The original NIAB, a quango associated with the Ministry of Agriculture, Fisheries and Food, was privatised in 1996 and split into its two constituent parts in 1998. Liabilities and operations transferred to the new NIAB, which became sole statutory employer of the NIAB pension scheme.
The problem began with the parcelling off to the NIAB Trust of responsibility for the body’s land assets, which the trust provided for the NIAB but held separately from it.
In TPR’s judgment: “This separation of valuable land assets from liabilities (including the pensions scheme) left the scheme in a vulnerable position.”
It stated: “[The pension scheme’s] statutory employer, NIAB, had net assets of only £3.7m as at March 31 2017. According to the NIAB Trust’s accounts, its net assets at the same date were £50.5m. This included assets inherited from the institute, which before 1998 would have been available to meet its liabilities, include the pension scheme.”
An unsuccessful attempt by the NIAB scheme trustees to secure formal support from the NIAB Trust led to a failure to agree a 2015 funding evaluation, with the trustees concluding that the covenant of the NIAB alone was not sufficient to support the scheme.

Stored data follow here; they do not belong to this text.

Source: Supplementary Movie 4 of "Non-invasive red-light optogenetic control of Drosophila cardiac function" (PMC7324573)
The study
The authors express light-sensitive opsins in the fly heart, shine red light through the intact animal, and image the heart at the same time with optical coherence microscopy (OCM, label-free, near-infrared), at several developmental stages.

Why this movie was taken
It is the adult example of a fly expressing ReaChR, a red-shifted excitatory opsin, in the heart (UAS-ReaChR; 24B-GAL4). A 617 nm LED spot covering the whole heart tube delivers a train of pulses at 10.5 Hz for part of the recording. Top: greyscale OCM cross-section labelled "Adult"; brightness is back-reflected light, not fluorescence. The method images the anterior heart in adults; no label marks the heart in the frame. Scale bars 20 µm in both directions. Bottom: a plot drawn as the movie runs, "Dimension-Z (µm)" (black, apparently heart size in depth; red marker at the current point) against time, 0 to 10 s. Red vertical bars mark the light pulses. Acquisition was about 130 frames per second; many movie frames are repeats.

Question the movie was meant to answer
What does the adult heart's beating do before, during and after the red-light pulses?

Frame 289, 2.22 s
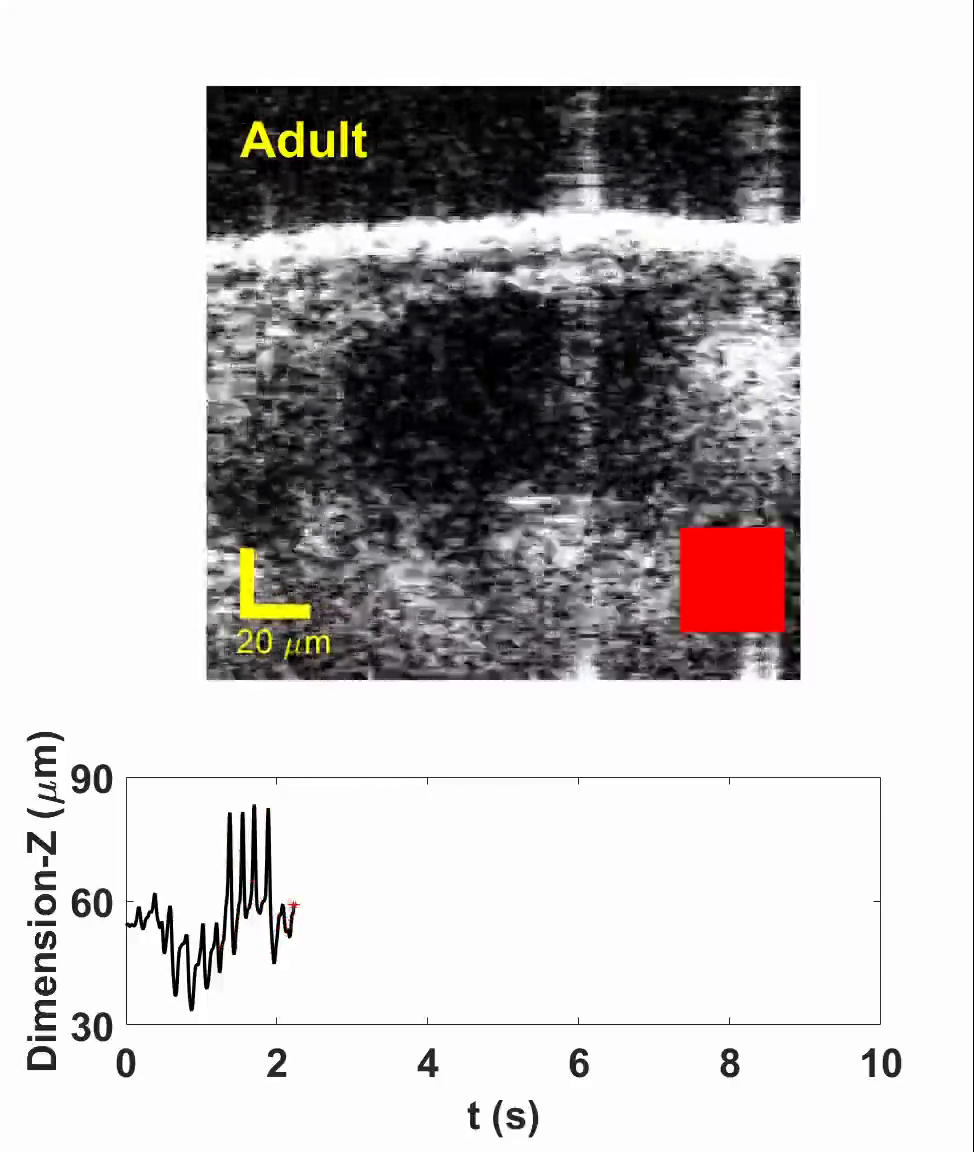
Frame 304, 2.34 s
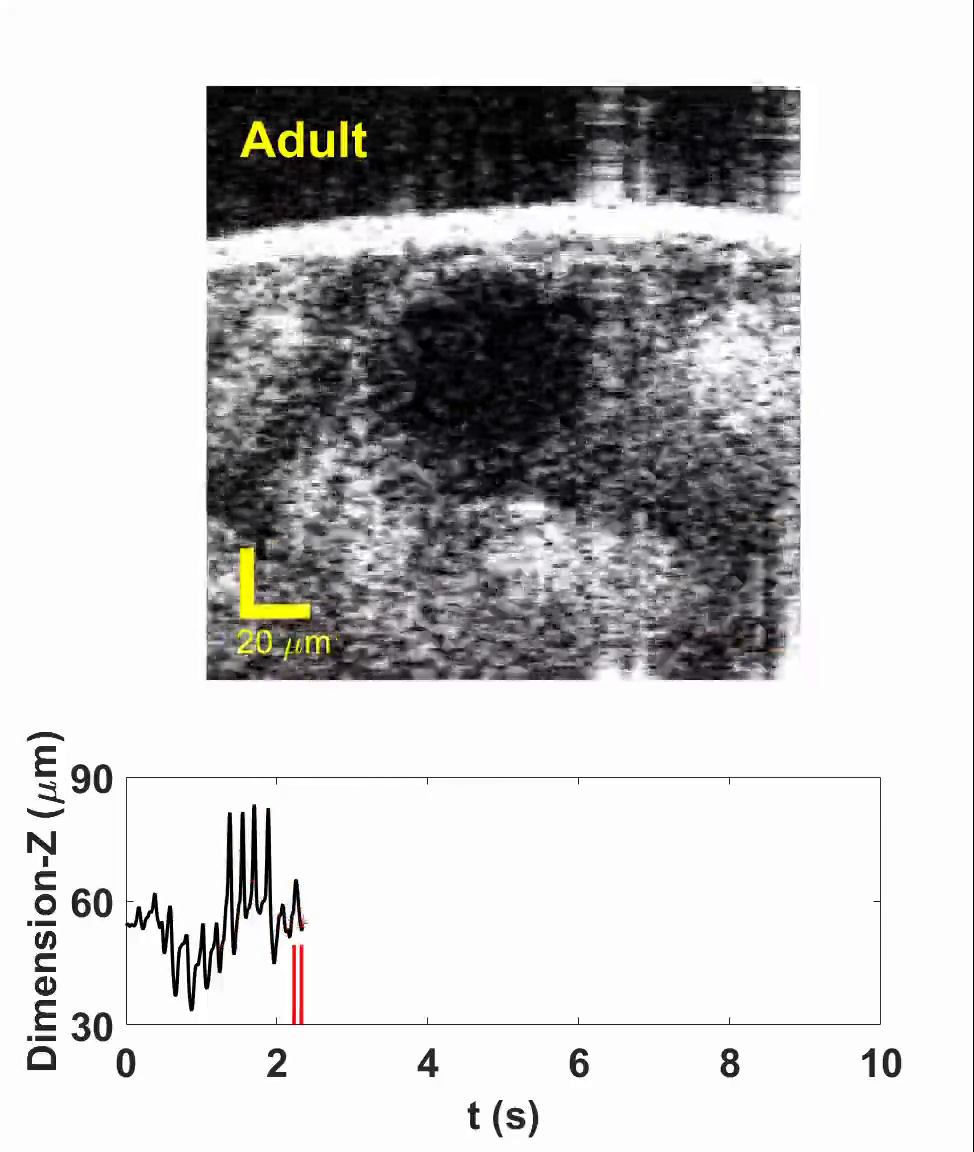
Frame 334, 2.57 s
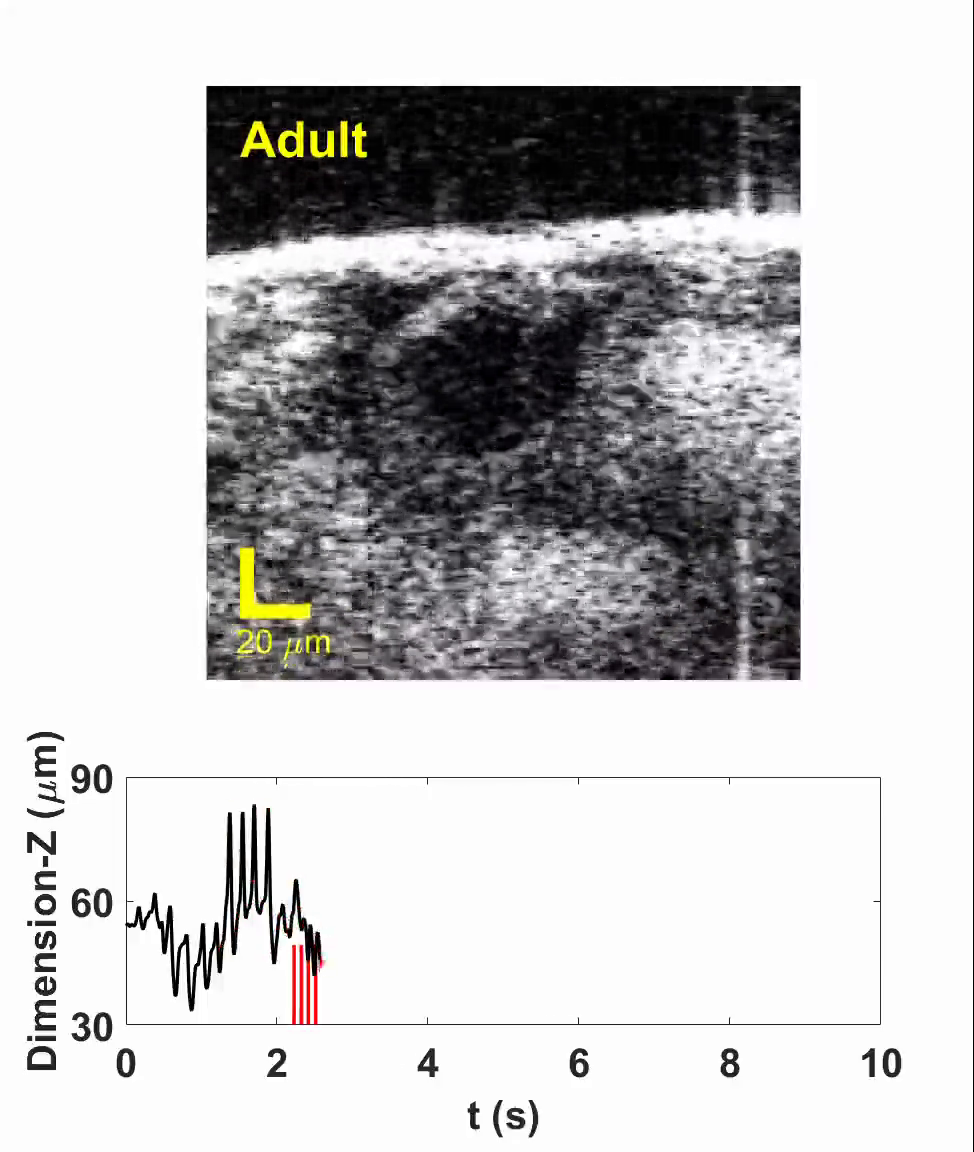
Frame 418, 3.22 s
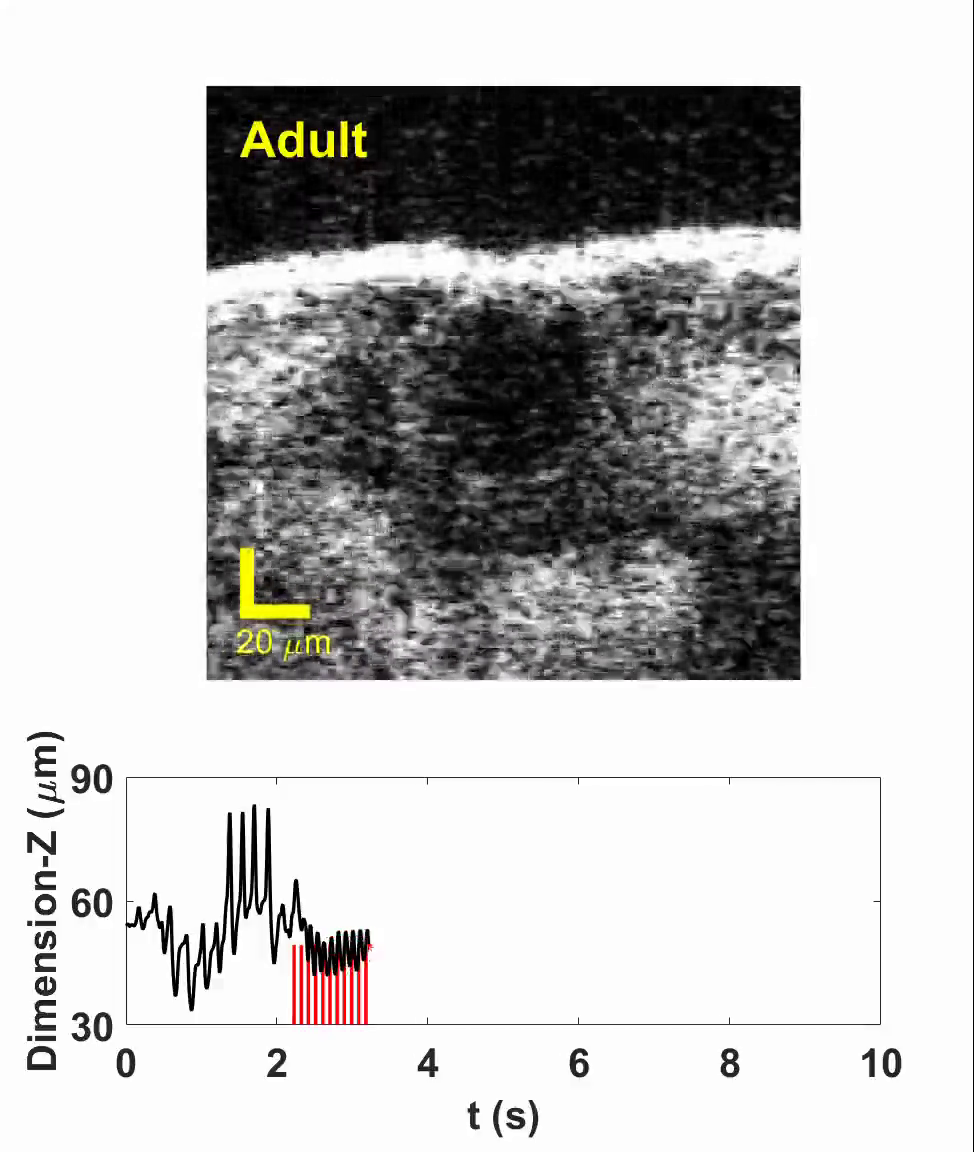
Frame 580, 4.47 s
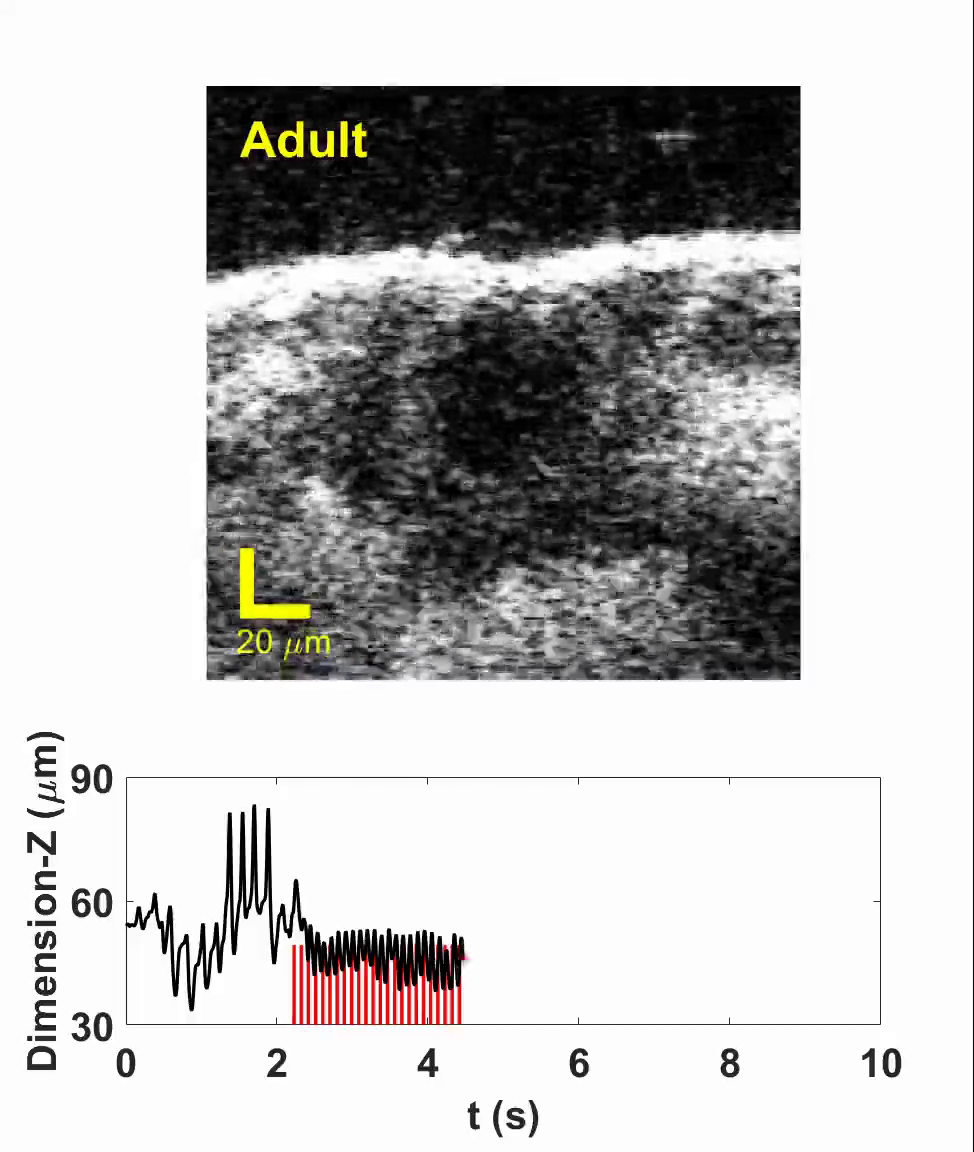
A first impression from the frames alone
During pacing the heart gradually stops reopening fully and answers each flash later, yet never drops a beat. Seen: about 50 flashes each draw one sideways squeeze. Relaxed width falls from about 68 to 57 µm, while squeezed width changes less (about 48 to 43-44 µm). Peak squeeze moves from about 50 ms to 60-65 ms after the flash. Known: ReaChR closes slowly, with a time constant near 360 ms in cultured cells (cited in the notes), against 95 ms between flashes. Inference: a standing inward current builds up, holding residual calcium, shortening refilling and slowing conduction or force development. The heart would then be captured in rate while losing filling, a cost that a beat-rate readout would miss. Slow movement of the heart through the plane is the main alternative.

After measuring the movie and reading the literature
Light-paced fly heart reopens less, responds later
In one adult fly whose heart was driven by red flashes at 10.5 per second, the heart kept the rhythm, but over five seconds it reopened about a sixth less widely and squeezed roughly 15-20 milliseconds later, while the body surface also twitched and shifted with the flashes.

A heart driven by flashes must fire on each flash and refill before the next. The paper scores only the first. I asked whether the second degrades in this adult. The causal tests, calcium, voltage, another opsin, another plane, a second adult, cannot be run on these files, so what follows is one animal and one train.

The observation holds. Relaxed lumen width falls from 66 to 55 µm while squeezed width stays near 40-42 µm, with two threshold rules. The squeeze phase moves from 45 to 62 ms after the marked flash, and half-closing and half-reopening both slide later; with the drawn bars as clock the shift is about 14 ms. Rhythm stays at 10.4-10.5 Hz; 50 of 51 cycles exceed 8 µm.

Settlement discussions between the NIAB, the NIAB Trust and TPR began in 2018, with the regulator considering in June of that year the use of its anti-avoidance powers.
Specifically, it informed the NIAB Trust that it was considering “whether it would be appropriate to seek a financial support direction under section 43 of the Pensions Act 2004 against the NIAB Trust”.
“An FSD requires financial support to be put in place for a scheme over and above that provided by the scheme’s statutory employer(s),” TPR’s report explained.
“The target of the FSD initially has the flexibility to propose how they will support the scheme and we will then consider whether this is reasonable in all the circumstances. If we conclude that the financial support proposed is insufficient, we can proceed to issue a notice for a fixed amount.”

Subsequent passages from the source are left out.